→ **ENTRIES PROVIDED**:
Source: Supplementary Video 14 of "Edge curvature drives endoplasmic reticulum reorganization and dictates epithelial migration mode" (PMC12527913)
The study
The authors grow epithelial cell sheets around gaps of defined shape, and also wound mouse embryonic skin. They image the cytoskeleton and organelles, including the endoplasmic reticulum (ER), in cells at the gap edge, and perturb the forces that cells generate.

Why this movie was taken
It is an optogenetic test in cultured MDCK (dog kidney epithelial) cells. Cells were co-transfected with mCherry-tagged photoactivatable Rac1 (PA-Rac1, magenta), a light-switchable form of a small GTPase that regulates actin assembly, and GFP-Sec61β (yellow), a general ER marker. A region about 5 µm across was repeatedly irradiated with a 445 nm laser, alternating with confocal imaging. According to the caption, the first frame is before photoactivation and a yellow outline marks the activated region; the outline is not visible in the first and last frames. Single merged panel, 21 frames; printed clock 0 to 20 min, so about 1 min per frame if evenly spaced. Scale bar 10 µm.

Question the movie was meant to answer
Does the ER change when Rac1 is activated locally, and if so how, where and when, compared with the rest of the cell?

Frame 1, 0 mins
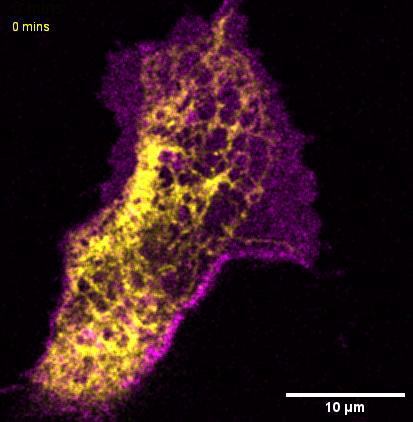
The ER in this MDCK cell is a single continuous membrane network, seen through GFP-Sec61β. In animal cells generally, curvature proteins and atlastin-driven fusion maintain its tubules and junctions, microtubules and motors pull them outward, and flatter sheets or dense matrices fill the interior. PA-Rac1 carries a LOV domain that blocks effector binding in the dark. Blue light lifts the block, and active Rac1 drives branched actin through WAVE and Arp2/3, pushing out a lamellipodium. The domain recloses within about a minute, so irradiation must be repeated. The mCherry tag shows where PA-Rac1 is, not whether it is active, and 488 nm excitation of GFP could itself weakly activate it.

Before activation, the cell is already polarised. ER is dense and finely meshed through the narrower cell body, and opens into polygonal tubules toward the broad end. There, thin, scalloped lamellae contain PA-Rac1 but little ER, apart from a lone tubule following the concave margin. PA-Rac1 is brightest along that smooth concave side, probably because membrane is thicker or folded there. Rounded gaps in the ER are probably other organelles or vacuoles.

The test is whether local protrusion draws ER in, excludes it or reshapes it, against the cell's unlit edges.

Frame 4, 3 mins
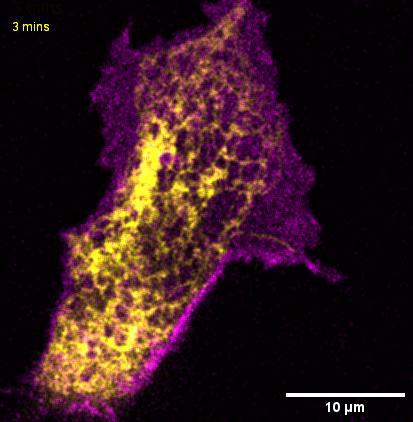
The laser is now activating PA-Rac1 at the bend in the cell's flank, where the outline at 1 min takes in the margin and the ER-rich cytoplasm behind it. Three minutes in, this edge has barely advanced: the corner is slightly sharper, but no broad lamellipodium has formed. In PC-3 cells, local PA-Rac1 activation pushed one out after 1–4 min (PMC4029798), so the lag may reflect weak activation, or adhesion and cortical tension holding this flank back.

The first hint of a local ER change appears by 3 min. The mesh behind the lit edge opens near the margin, so gaps take up about 27% of the area instead of 19%, while their share hardly changes in regions of the same size elsewhere. Dense patches survive further in and little ER has been lost, so one minute's view could still be turnover.

Unlit edges are also active. The lamella adjoining the target spreads by about 1 µm along much of its length and extends a spike from its upper corner, and on the far side the tip of the concave margin draws out into a thin process.

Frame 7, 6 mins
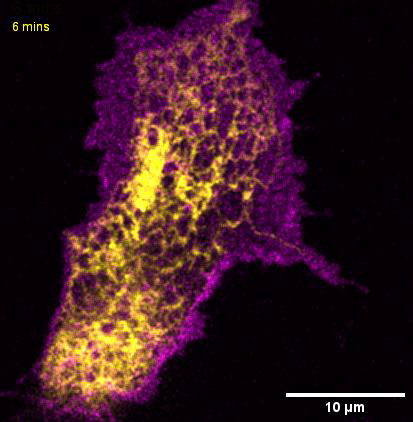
The ER at the target is now thinning out, and this part of the response is local. Between 3 and 6 min the dense ER behind the lit corner opens into distinct tubules and larger gaps, with one tubule running along the flank. The ER signal there falls to about 73% of its starting value, while no unlit region of the same size away from the target loses more than about a tenth. Densely packed ER shrinks from over a third of the target to about a tenth. The mid-cell dense patch meanwhile brightens slightly. Bleaching of GFP by the 445 nm laser may contribute, but the gaps darken more than the tubules, so the membrane has probably spread out or moved inward as well.

The activated flank still has not protruded, so the ER changes without any large advance of the edge. Unlit edges move more. The lamella adjoining the target fills the notch beside its earlier spike and spreads lower down, the far lamella pulls back near the process while spreading higher up, and from about 5 min the once-smooth concave margin bulges into small ruffles. Diffusing active Rac1 or stray activation by 488 nm light could contribute, but these edges were already moving.

The thin process lengthens and its ER tubule straightens along it, stopping short of the tip, perhaps guided by a microtubule.

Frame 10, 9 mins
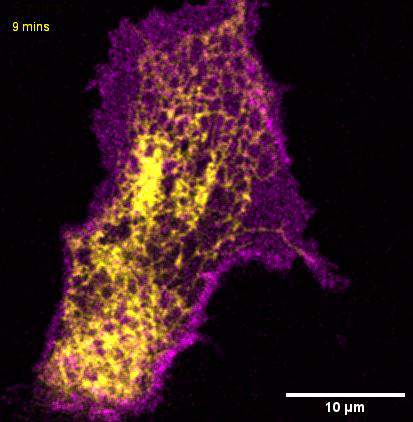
The ER behind the lit edge stays thinned out. Its signal remains near 70% of the starting value, and by 9 min a wide ER-poor gap lies behind the corner beside one remaining dense area. Gaps now fill nearly 30% of the target, a larger rise than in any unlit region of the same size. A single gap may be turnover, but the low ER density has lasted since about 5 min. The corner itself still holds its position, and only the margin just above it fills out slightly, so no lamellipodium explains the loss.

The cell is moving mainly at unlit edges. The far lamella, which bears the process, briefly swells at 7 min, then its upper part withdraws while its lower part edges forward. The peripheral ER does not retreat with it: polygonal tubules stay roughly in place as the margin closes on them, narrowing the ER-free rim. PA-Rac1 brightens along this edge, probably because membrane folds or thickens there. Lamella width here is set more by edge movement than by ER movement.

The thin process reverses, becoming shorter and blunter. Its ER tubule stays inside but bends sharply at the base, as if slackened by retraction or pinned at a microtubule or adhesion. Mid-cell, the compact ER patch loosens at one end.

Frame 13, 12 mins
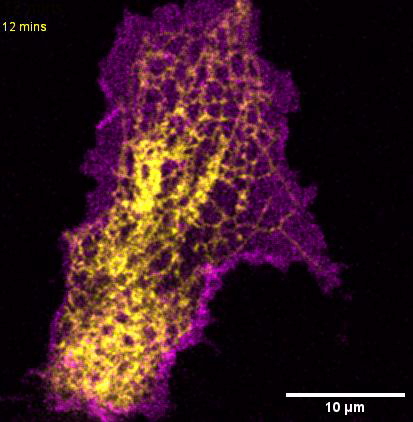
The ER is now growing into the far lamella, well away from the target. A branch appears beside the process tubule by 11 min, and by 12 min long tubules cross the formerly ER-free sector and meet near the base of the process, enclosing large polygons. This is probably microtubule-guided extension followed by fusion, although microtubules are unlabelled. Here ER entry, as well as edge movement, sets the width of the ER-free zone.

The upper margin of this lamella advances again, and its PA-Rac1-bright rim fades as it spreads, consistent with a fold flattening. The process becomes a short tip as lamella fills in beside it.

The lit corner makes its first small protrusion, a spike of just over 1 µm at 10 to 11 min that is gone by 12 min. Bordering the target, the adjoining lamella pushes out a lower lobe by about 1 µm, below a new PA-Rac1-bright ridge that is probably folded membrane. The ER-poor gap behind the corner largely refills with fine mesh, so that gap was transient. The overall loss is not: ER at the target is still about a quarter below its starting value, with few dense patches. Mid-cell, the compact ER patch opens a hole, so ER is remodelling outside the target too.

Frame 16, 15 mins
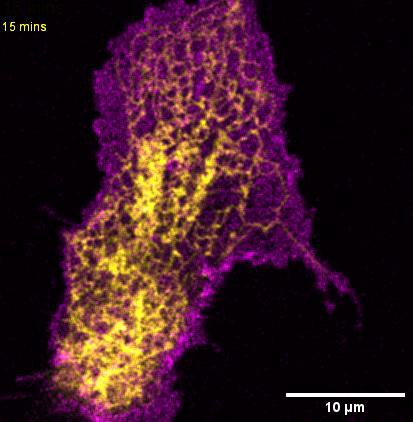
The ER behind the lit corner has settled into a finer mesh that reaches the flank. It stays about 30% below its starting signal, and densely packed ER still fills only about a tenth of the target. The loss is therefore no longer one of wide gaps but of dense membrane. Across the cell body, toward the concave side, ER has become denser, so membrane is probably being redistributed rather than lost.

A faint PA-Rac1-containing thread, about 3 µm long, appears just above the corner at 15 min, probably a filopodium. The corner itself has not moved, and one thread is not a lamellipodium.

Next to the target, the lower lobe of the adjoining lamella withdraws and its bright ridge disappears by 13 min. Higher up, the lamella spreads and polygonal ER moves outward into it.

On the far side, the lamella pulls back around the process, which regrows about 3 µm by 14 min and forks, then curls at its tip. Its ER tubule remains inside, short of the thinnest tips. The new large ER polygon survives as the margin retracts, bending rather than collapsing, probably held by microtubules or adhesions. Mid-cell, the hole in the dense ER patch closes.

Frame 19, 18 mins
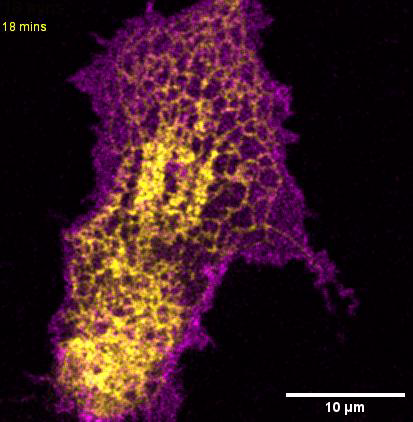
The cell now makes its largest new protrusion of the last three minutes on the upper part of the adjoining lamella, well beyond the target. Between 17 and 18 min, its edge shoots out a pointed lobe of about 2 µm containing PA-Rac1 but no ER, while the nearest polygonal tubules stay behind. Protrusion here outruns ER, probably because actin assembles faster than tubules can extend and fuse.

The activated corner remains in place, with fine ER mesh close behind it. The target still holds about 30% less ER signal than at the start, with almost none of its original dense ER. The thread above the corner is longest at 16 min, then shortens to about 2 µm and dims by 18 min without maturing into a lamellipodium. The lamella beside it fills out slightly, too little to separate from its usual fluctuations.

In the far lamella, ER tubules divide the large polygon into smaller ones by 17 min, probably through branching and fusion. The forked process becomes beaded and shorter by 18 min, and its ER tubule bows again. Mid-cell, the dense patch shows a small hole at 16 min that is closed by 18 min, while ER at the lower end grows denser. Remodelling thus continues across the cell, but the lasting loss of dense ER remains strongest at the target.

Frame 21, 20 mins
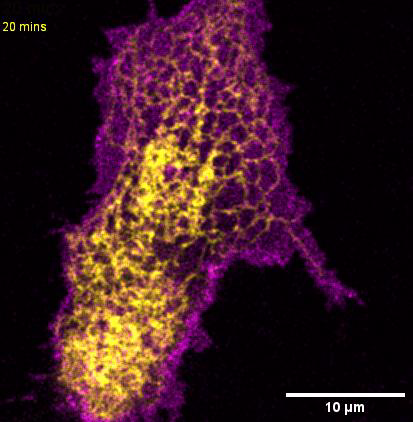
The cell abandons the lobe it had just pushed out: the lobe is gone by 19 min, and a smaller point has formed at that lamella's upper corner by 20 min. The nearest ER network hardly moves, so the ER-free rim narrows as the edge withdraws. By 20 min a thin tubule crosses the rim lower down, a second sign that tubules can extend into lamella.

On the far side, lamella pulls back around the process base while the tip stays nearly in place. Its forks merge into one thicker shaft, and the bowed ER tubule straightens by 19 min, probably re-tensioned or guided by microtubules; by 20 min it kinks slightly where it joins the network. Mid-cell, the dense ER loosens into a mesh, while the lower end stays compact.

The activated corner ends without a lamellipodium, carrying only short, faint spikes. ER tubules beside it now align along the flank. ER at the target recovers slightly, to just under 80% of its starting signal, while the typical unlit region has gained ER. The earlier opening of dense ER is thus largely retained. This is a target-centred ER change, and it came without a large protrusion. One pre-activation frame and no unlit control cell leave spontaneous drift of the dense ER, or some bleaching by the laser, as alternatives.

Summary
The ER in this MDCK cell is a continuous membrane network that remodels as the edges move. Its dense meshwork in the cell body opens into polygonal tubules in the broad end, while thin lamellae contain PA-Rac1 but little ER. After activation began at the bend in the flank, by 1 min, the dense ER behind the lit edge opened into tubules and gaps from about 3 min. Its signal fell to about 73% of the start by 6 min and stayed near 70–80% to the end, while the mesh became finer again from about 12 min. The corner made only a brief spike (10–11 min) and a thread (from 15 min), and the margin just above it filled out slightly. Unlit edges moved more: the concave margin ruffled and advanced from about 5 min, a thin process containing an ER tubule repeatedly grew and shortened, and a lobe formed by 18 min and was gone by 19. Tubules entered the far lamella by 11–12 min and divided its large polygon by 17 min. Mid-cell, the dense patch opened a hole at 12 min and loosened by 20 min.

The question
The ER does change where Rac1 was activated. It shifts from densely packed membrane to a more open, tubular mesh, starting at about 3 min, clear by 5–6 min and lasting to 20 min. Densely packed ER fell from about 39% of the target to about 11% by 6 min. Away from the target, the typical region of the same size kept or gained ER, and none lost as much over any six minutes. The loss extended along the adjacent flank, and later some unlit areas thinned too, while ER became denser on the concave side of the body, which suggests redistribution. It did not need a large protrusion. In the companion microtubule movie, a straight bundle at the lit edge of another PA-Rac1 cell loosens and buckles within a few minutes, so loss of bundled microtubules may let packed ER spread; that link is a guess. One cell with a single pre-activation frame, and no Rac1-activity reporter or unlit control, cannot prove that Rac1 caused the change. Laser bleaching could add to the dimming, but does not by itself explain the deeper gaps.

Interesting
1. An ER tubule follows the thin process, straight at 6 min, bent at its base at 9 min, bowed at 18 min and straight again at 19 min. It may be held along a microtubule or tethered near an adhesion. The bending is clear, its cause uncertain. Imaging microtubules and paxillin, with low-dose nocodazole, would test this.

2. The ER-free rim narrows both when the edge withdraws past stationary tubules (9, 19–20 min) and when tubules grow outward (11–12 min). ER entry may therefore be limited by microtubule access or by retrograde actin flow. I am fairly confident of the two modes, not of the limit. Tracking edge and tubules together while inhibiting Arp2/3 or microtubule growth would separate them.

3. The dense mid-cell ER patch carries a hole at 12–14 min, closes it by 15 min, shows a small one at 16 min and loosens into a mesh by 20 min. It may be a dense tubular matrix or a sheet with dynamic holes, both seen in other cells by super-resolution (PMC6314542), though out-of-focus movement could contribute. Fast super-resolution z-stacks with reticulon and CLIMP63 markers would distinguish these possibilities.

→ **EXERCISE**: Only the lines above starting with the line with "Question the movie was meant to answer" and going on through the line with "Frame 4, 3 mins" belong in the answer; repeat them exactly, minus any picture.

→ **ANSWER TO THE PROBLEM**:
Question the movie was meant to answer
Does the ER change when Rac1 is activated locally, and if so how, where and when, compared with the rest of the cell?

Frame 1, 0 mins
The ER in this MDCK cell is a single continuous membrane network, seen through GFP-Sec61β. In animal cells generally, curvature proteins and atlastin-driven fusion maintain its tubules and junctions, microtubules and motors pull them outward, and flatter sheets or dense matrices fill the interior. PA-Rac1 carries a LOV domain that blocks effector binding in the dark. Blue light lifts the block, and active Rac1 drives branched actin through WAVE and Arp2/3, pushing out a lamellipodium. The domain recloses within about a minute, so irradiation must be repeated. The mCherry tag shows where PA-Rac1 is, not whether it is active, and 488 nm excitation of GFP could itself weakly activate it.

Before activation, the cell is already polarised. ER is dense and finely meshed through the narrower cell body, and opens into polygonal tubules toward the broad end. There, thin, scalloped lamellae contain PA-Rac1 but little ER, apart from a lone tubule following the concave margin. PA-Rac1 is brightest along that smooth concave side, probably because membrane is thicker or folded there. Rounded gaps in the ER are probably other organelles or vacuoles.

The test is whether local protrusion draws ER in, excludes it or reshapes it, against the cell's unlit edges.

Frame 4, 3 mins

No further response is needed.